> WORK ITEM:
Restate word for word the section of the entries that opens at the line containing "The authors grow" and closes at the line containing "Frame 12 of 50", both lines kept, pictures dropped.

================

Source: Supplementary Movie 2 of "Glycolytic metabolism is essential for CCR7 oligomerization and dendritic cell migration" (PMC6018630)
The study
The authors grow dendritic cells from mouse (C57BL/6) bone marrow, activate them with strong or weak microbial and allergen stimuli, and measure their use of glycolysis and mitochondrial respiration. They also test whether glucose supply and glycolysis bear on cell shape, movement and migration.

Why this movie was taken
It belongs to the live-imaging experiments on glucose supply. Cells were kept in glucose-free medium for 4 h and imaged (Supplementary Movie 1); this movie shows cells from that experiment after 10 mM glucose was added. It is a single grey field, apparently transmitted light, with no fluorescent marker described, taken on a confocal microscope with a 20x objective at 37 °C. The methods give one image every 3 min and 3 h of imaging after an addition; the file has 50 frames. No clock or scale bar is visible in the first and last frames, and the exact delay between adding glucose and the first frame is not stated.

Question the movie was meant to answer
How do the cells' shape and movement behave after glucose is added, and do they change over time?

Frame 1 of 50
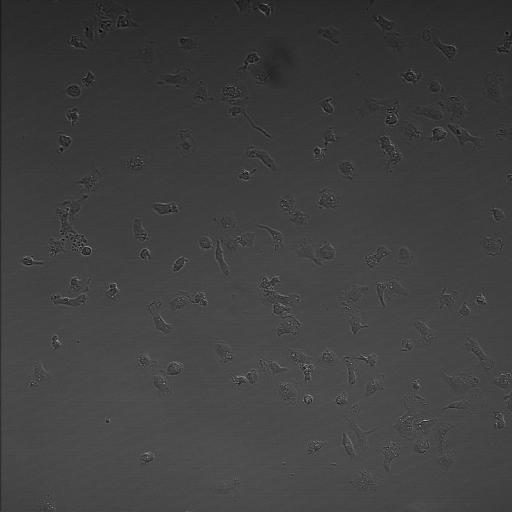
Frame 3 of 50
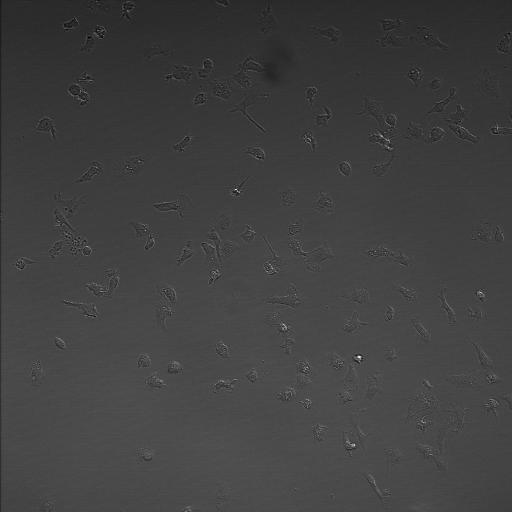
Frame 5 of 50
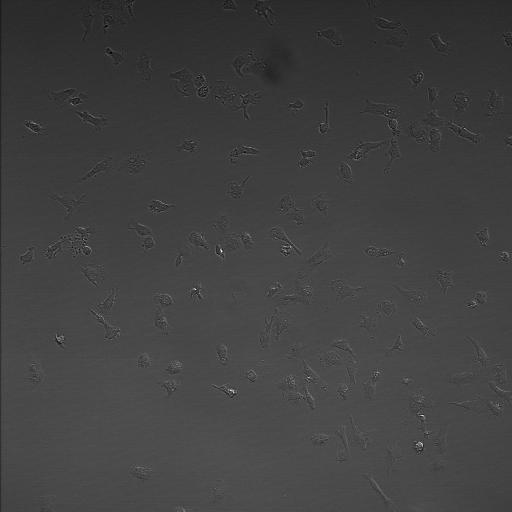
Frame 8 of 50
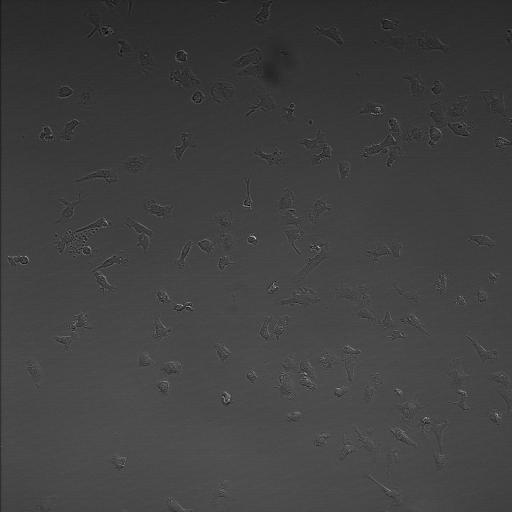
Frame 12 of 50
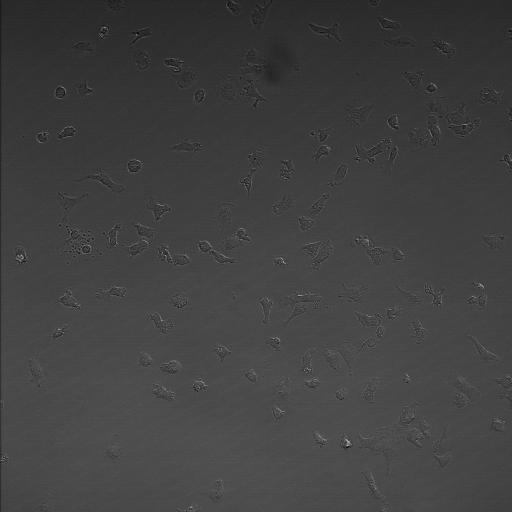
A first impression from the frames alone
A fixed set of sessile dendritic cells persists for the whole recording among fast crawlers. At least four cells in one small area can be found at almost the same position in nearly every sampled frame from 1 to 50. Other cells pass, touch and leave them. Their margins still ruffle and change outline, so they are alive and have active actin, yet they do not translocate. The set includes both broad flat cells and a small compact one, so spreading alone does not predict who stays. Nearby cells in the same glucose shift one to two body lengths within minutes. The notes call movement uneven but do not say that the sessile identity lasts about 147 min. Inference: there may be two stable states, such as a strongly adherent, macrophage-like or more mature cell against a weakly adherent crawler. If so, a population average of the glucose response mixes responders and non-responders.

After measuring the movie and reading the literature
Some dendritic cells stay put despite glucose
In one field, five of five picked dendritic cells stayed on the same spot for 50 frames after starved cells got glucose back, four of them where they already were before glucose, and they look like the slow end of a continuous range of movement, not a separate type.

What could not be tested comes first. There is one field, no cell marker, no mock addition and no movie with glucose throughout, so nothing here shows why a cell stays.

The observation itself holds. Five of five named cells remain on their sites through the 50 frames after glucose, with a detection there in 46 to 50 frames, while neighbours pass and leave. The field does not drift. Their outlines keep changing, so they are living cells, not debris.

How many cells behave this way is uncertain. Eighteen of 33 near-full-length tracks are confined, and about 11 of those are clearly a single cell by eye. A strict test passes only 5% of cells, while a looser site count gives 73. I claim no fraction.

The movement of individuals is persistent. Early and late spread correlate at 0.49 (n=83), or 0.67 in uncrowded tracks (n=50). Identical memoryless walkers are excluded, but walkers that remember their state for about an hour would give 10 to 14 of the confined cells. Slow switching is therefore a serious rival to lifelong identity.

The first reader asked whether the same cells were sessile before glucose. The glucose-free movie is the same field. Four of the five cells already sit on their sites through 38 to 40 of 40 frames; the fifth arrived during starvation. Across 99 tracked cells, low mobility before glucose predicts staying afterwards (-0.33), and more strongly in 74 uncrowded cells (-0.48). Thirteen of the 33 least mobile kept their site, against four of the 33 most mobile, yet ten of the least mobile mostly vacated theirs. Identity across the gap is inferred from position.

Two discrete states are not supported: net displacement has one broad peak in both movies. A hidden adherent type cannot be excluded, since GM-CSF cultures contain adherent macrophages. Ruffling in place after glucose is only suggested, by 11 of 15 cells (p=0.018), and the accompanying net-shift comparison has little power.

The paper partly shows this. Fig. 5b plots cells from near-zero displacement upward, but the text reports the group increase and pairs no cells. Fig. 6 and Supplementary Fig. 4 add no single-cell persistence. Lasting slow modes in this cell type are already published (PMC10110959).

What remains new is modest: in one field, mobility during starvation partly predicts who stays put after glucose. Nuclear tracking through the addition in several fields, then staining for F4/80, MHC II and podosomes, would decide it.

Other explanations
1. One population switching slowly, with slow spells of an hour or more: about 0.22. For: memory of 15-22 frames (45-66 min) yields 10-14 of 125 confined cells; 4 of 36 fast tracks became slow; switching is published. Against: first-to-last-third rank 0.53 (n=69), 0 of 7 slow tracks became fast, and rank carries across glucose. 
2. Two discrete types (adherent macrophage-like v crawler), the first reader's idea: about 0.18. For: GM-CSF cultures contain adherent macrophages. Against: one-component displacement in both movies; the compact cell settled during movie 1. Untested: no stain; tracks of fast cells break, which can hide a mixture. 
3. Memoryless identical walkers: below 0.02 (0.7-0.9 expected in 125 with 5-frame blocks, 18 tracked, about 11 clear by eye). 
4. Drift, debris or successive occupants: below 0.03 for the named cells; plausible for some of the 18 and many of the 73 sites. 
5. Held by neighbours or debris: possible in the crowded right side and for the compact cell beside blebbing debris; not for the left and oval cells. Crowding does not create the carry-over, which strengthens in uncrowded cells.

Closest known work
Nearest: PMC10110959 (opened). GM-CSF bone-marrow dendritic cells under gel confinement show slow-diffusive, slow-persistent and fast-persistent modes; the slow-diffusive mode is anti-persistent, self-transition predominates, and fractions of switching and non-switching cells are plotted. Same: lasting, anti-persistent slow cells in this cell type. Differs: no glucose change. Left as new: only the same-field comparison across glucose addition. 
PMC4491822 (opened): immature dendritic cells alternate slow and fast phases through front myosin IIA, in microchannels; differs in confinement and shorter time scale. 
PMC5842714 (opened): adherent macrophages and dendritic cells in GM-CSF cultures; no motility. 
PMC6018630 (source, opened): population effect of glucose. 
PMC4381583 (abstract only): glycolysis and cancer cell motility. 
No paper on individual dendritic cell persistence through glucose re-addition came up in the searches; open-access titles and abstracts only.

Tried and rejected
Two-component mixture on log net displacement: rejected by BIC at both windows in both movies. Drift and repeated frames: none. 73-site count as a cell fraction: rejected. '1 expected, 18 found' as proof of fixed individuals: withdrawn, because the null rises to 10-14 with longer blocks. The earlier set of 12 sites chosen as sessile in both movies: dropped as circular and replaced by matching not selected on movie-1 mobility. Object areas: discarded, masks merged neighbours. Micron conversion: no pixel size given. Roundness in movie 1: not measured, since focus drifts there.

================

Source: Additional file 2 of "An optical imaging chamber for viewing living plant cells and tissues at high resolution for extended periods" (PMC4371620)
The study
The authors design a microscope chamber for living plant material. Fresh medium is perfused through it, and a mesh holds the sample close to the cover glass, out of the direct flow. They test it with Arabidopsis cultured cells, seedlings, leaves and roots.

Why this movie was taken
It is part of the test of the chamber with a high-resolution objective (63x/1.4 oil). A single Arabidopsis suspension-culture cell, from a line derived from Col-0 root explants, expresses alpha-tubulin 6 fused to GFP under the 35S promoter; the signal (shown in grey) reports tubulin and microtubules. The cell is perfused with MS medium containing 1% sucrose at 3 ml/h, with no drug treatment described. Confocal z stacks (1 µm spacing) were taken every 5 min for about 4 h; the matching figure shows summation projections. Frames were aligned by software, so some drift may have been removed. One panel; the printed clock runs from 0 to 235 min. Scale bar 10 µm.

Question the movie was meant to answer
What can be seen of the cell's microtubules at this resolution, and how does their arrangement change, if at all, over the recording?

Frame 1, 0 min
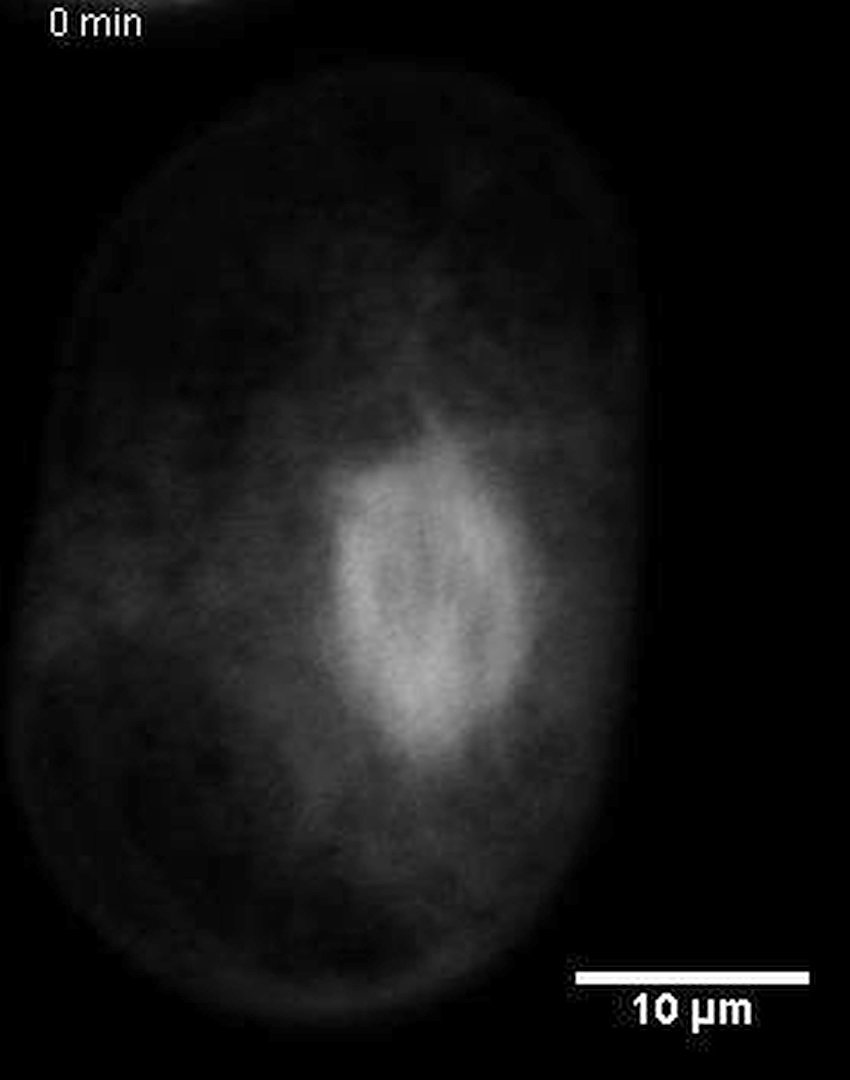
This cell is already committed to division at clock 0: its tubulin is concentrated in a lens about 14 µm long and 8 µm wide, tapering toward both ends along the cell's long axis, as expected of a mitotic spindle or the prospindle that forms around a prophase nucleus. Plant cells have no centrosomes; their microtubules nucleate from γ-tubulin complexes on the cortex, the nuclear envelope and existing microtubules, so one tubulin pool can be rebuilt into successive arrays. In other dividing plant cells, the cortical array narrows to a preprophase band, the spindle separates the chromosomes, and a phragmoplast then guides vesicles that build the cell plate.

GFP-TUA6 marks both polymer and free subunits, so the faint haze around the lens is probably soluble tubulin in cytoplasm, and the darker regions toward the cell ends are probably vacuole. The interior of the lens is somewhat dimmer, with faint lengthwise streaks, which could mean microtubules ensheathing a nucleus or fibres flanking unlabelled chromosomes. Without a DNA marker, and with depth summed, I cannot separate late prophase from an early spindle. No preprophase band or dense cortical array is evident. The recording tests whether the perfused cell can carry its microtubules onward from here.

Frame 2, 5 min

================

> ANSWER TO THIS TASK:
The authors grow dendritic cells from mouse (C57BL/6) bone marrow, activate them with strong or weak microbial and allergen stimuli, and measure their use of glycolysis and mitochondrial respiration. They also test whether glucose supply and glycolysis bear on cell shape, movement and migration.

Why this movie was taken
It belongs to the live-imaging experiments on glucose supply. Cells were kept in glucose-free medium for 4 h and imaged (Supplementary Movie 1); this movie shows cells from that experiment after 10 mM glucose was added. It is a single grey field, apparently transmitted light, with no fluorescent marker described, taken on a confocal microscope with a 20x objective at 37 °C. The methods give one image every 3 min and 3 h of imaging after an addition; the file has 50 frames. No clock or scale bar is visible in the first and last frames, and the exact delay between adding glucose and the first frame is not stated.

Question the movie was meant to answer
How do the cells' shape and movement behave after glucose is added, and do they change over time?

Frame 1 of 50
Frame 3 of 50
Frame 5 of 50
Frame 8 of 50
Frame 12 of 50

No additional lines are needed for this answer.